Let:
- $x_i > 1$ be any odd integer that is not divisible by $3$
- $\nu_2(x)$ be the 2-adic valuation of $x$
- $x_{i-1} = \begin{cases} \text{undefined}, && \text{if }x_i\equiv 0 \pmod 3\\ \frac{4x_i - 1}{3}, && \text{if }x_i\equiv 1 \pmod 3\\ \frac{2x_i - 1}{3}, && \text{if }x_i\equiv 2 \pmod 3\\ \end{cases}$
When defined, $x_{i-1}$ is an odd integer such that $x_i$ results from applying the collatz operation for odd integers since:
$$x_i = \frac{3x_{i-1} + 1}{2^{\nu_2(3x_{i-1}+1)}}$$
Note: Details on the collatz operation for odd integers are found in this Wikipedia article.

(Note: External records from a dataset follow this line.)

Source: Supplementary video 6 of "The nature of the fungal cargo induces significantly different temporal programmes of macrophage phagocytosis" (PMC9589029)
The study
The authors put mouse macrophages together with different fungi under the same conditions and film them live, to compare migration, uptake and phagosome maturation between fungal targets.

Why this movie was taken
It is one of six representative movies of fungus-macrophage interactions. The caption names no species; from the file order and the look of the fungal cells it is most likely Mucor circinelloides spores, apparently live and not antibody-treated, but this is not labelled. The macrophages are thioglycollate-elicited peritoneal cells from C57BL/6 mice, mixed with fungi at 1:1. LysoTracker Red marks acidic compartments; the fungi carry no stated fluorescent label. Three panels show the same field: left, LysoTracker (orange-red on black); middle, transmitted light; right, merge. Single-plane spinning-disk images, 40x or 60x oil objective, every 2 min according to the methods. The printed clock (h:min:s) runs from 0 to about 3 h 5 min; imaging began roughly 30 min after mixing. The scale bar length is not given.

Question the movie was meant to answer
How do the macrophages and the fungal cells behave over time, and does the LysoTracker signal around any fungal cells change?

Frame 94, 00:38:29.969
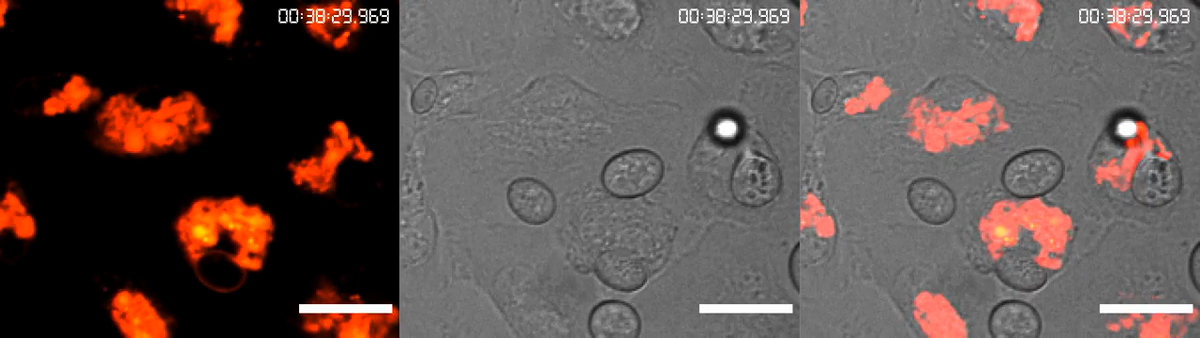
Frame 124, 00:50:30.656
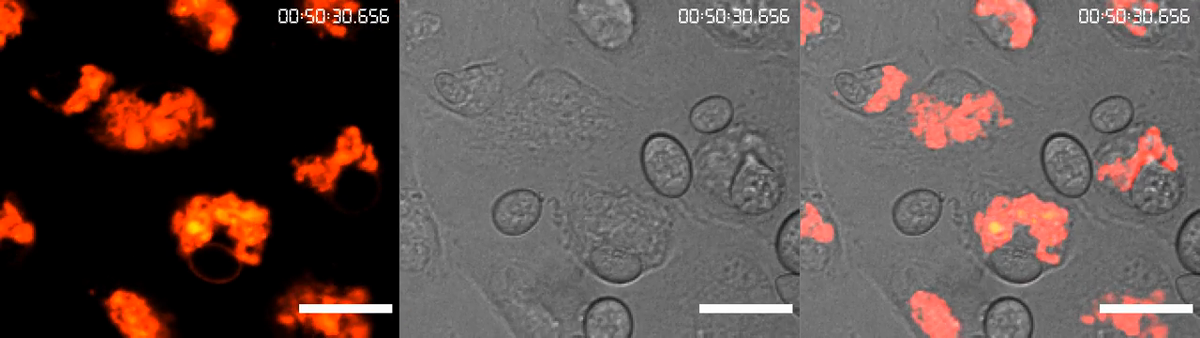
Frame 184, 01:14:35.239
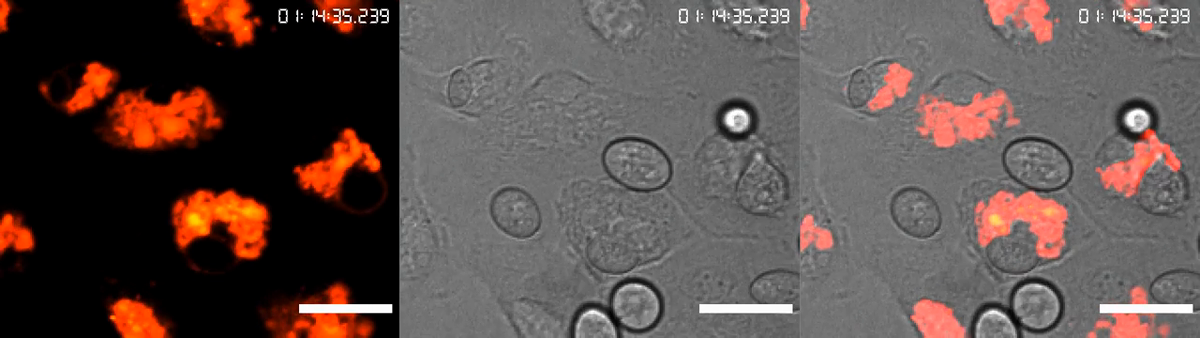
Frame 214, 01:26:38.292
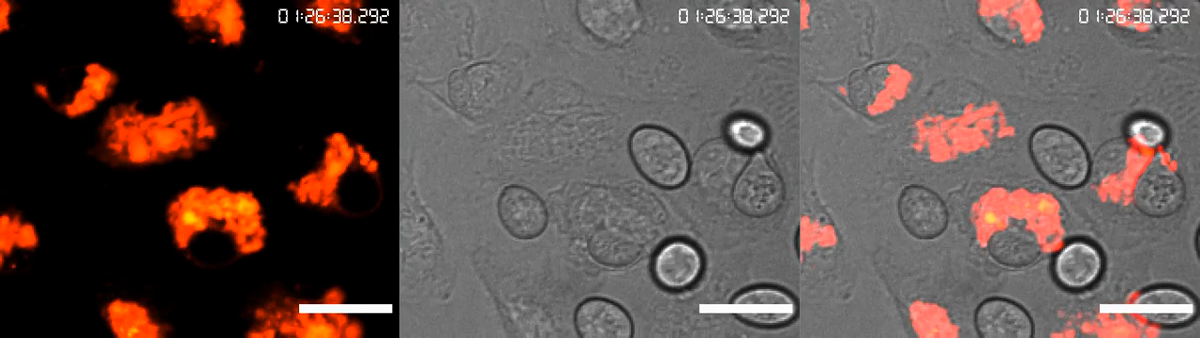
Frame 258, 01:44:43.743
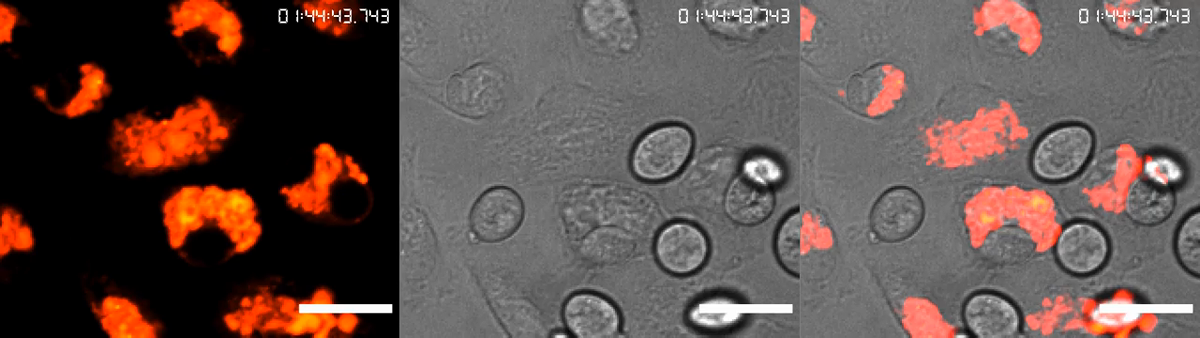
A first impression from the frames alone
Free spores swell about twofold in outline while the two retained cells do not. Seen: the large and tiny-knobbed free spores round up and, by the outline estimates in my notes, roughly double in area. The granular cell's body changes by about a tenth and the upper-left spore shows no clear enlargement. Established: other work reports that macrophages can stop swelling of ingested Mucor spores. Inference: enclosure may impose arrest within the same medium and field. A weak LysoTracker rim would then coexist with growth restriction, so strong visible acidification would not be needed. With two retained cells, prior inactivity or selective uptake of dormant cells explains it equally well.

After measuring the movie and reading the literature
Engulfed Mucor spores stop swelling; free ones grow
In one three-hour movie, all five mould spores that could be followed outside mouse immune cells kept swelling, while three held inside immune cells stayed almost the same size, an effect the same laboratory measured and published in 2023.

Cause cannot be tested in this movie: no spore is seen before and after uptake, and there is no viability marker or killed control. What can be tested is size.

Mucor spores normally swell and round up before they germinate. In this one field, five of five free spores that I could follow grew, and three of three cells held by macrophages hardly did. The large free spore rose from 1703 to 3726 square pixels, the knobbed one from 1552 to 2750, and the small perched one about doubled, with noisy tracing. A budded and a round spore, followed for shorter times, grew 1.28-fold and 1.13-fold. As slopes, free spores gained 16 to 26% of mean area per hour. The retained cells gained 0.4, 2.5 and 1.4%. The third retained cell, in the central macrophage, was not counted by the first reader.

Some measurements go against a clean reading. The granular cell's slope is small but above zero, so full arrest is not shown for it. If leaked or occluded fits are kept, the retained slopes become 8.4, 5.0 and 1.4% per hour with wide ranges, so the near-flat result rests on removing failed fits by eye. Those failures are visible on the overlays, and by eye the upper-left spore keeps its shape to the end. Thick defocus rims may also inflate late free spores.

Retained cells carry a LysoTracker rim with a dark interior, covering 62 to 100% of the outline; free spores have a median rim of zero, though the perched spore picks up signal by overlap. This supports enclosure, without measuring pH. The perched spore touches a macrophage and still doubles, so contact alone does not seem to stop growth, from one case.

Dormant spores could explain three cells. The same group's later paper, PMC10849972, answers that: with 50 spores per condition, early internalized Mucor spores grew 0.7% in major axis against 47% for free ones, and spores taken up late stopped swelling after entry. It leaves the mechanism open. Source Fig. 9 shows equal uptake of live and heat-killed Mucor, which gives no support to selection of inactive spores.

The apparent A. fumigatus movie shows a rough, unpaired version of the contrast; videos 1 to 4 cannot test it. The source paper mentions spore swelling, but none of its Mucor figures plots spore size.

The observation is real and its reading sound, but already published with far better numbers. Mechanism, including any need for acidification, remains untested here.

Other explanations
1. Retained cells already dormant or dead, or selectively taken up: about 8%. For: no uptake event seen, no viability marker; 3 retained cells cannot exclude it. Against: 0 of 5 tracked free spores failed to grow; spores ingested late stop after entry in PMC10849972; Fig. 9 shows no difference in uptake of live and heat-killed Mucor.
2. Focus or fitting artefact: about 3%. For: dark rims late on; the retained result depends on removing failed fits. Against: smooth growth for 3 h, and 22-26%/h in all three long tracks with no fit removed after time point 8.
3. Retained cells had reached a size limit: about 1%. Against: the upper-left spore, about 590 px2, is smaller than all tracked free spores, and the large free spore passes 3700 px2.
4. The granular or central object is not an ingested spore (damaged cell, nucleus): about 10-15% each, inferred and separate from the shares above. Against: a near-complete rim round a dark interior and a sharp outline. If both were wrong, one retained spore would remain.

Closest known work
Nearest: PMC10849972 (opened; overlapping authors, 2023). Same: M. circinelloides CBS 277.49, the strain of the source paper, thioglycollate-elicited macrophages, LysoTracker, 1:1, 2-min movies; swelling of internalized Mucor spores stops while free ones swell; A. fumigatus +11% inside against +67% outside. Differs: 50 spores per condition in three repeats, against 3 and 5 here. Left as new: nothing firm; only that three arrested cells show a thin LysoTracker rim, which is not a pH measurement.
PMC6102248 (passages opened): Rhizopus conidia stay unswollen in macrophages, with phagosome maturation arrest; other genus.
PMC6428757 (only abstract opening): Mucor germinates inside phagosomes, a contrasting result.
PMC7344864 (only abstract opening): review of Mucorales surviving in macrophages.

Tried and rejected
- Automatic tracking of the budded spore swapped to the knobbed spore; redone from hand seeds.
- Lower-right spore and early budded cell: cut by the scale bar or frame edge, dropped; the lower-right fits even fall from 3220 to 2555 px2 as the outline is cut.
- Leaked or occluded retained fits dropped by eye; slopes with all fits kept are given.
- LysoTracker rim as a clean marker of enclosure: weakened by overlap at the perched spore.
- Failed A. fumigatus fit (330 px2): disregarded.
- Micrometres: scale bar length not given.

Since each $x_{i-1}$ is either divisible by $3$ or it has a predecessor $x_{i-2}$, for any $x_i$, either there exists an integer $c$ where $x_{i-c} \equiv 0 \pmod 3$ or there is an infinite sequence where no such $c$ exists.
It seems to me that it should be straight forward to show that $c$ exists for any such $x_i$. When I try to prove this, I am finding that the argument is trickier than I expected.
Is there a straight forward argument to show that there always exists some integer $c$ so that the sequence is never infinite. Or is this problem more challenging than it would appear on first glance?
I checked the Wikipedia article on the Collatz conjecture in reverse but did not find any information related to my question.
Update: Added $x_i > 1$ which was implied since for $x_i=1$, $\dfrac{4(1)-1}{3}=1$ and $x_i=-1$, $\dfrac{2(-1)-1}{3}=-1$.
Update 2: Restated the title to replace "Collatz Operation in reverse" with the "following operation" which is then defined in the question.
Gottfried Helms has pointed out that this statement was not accurate.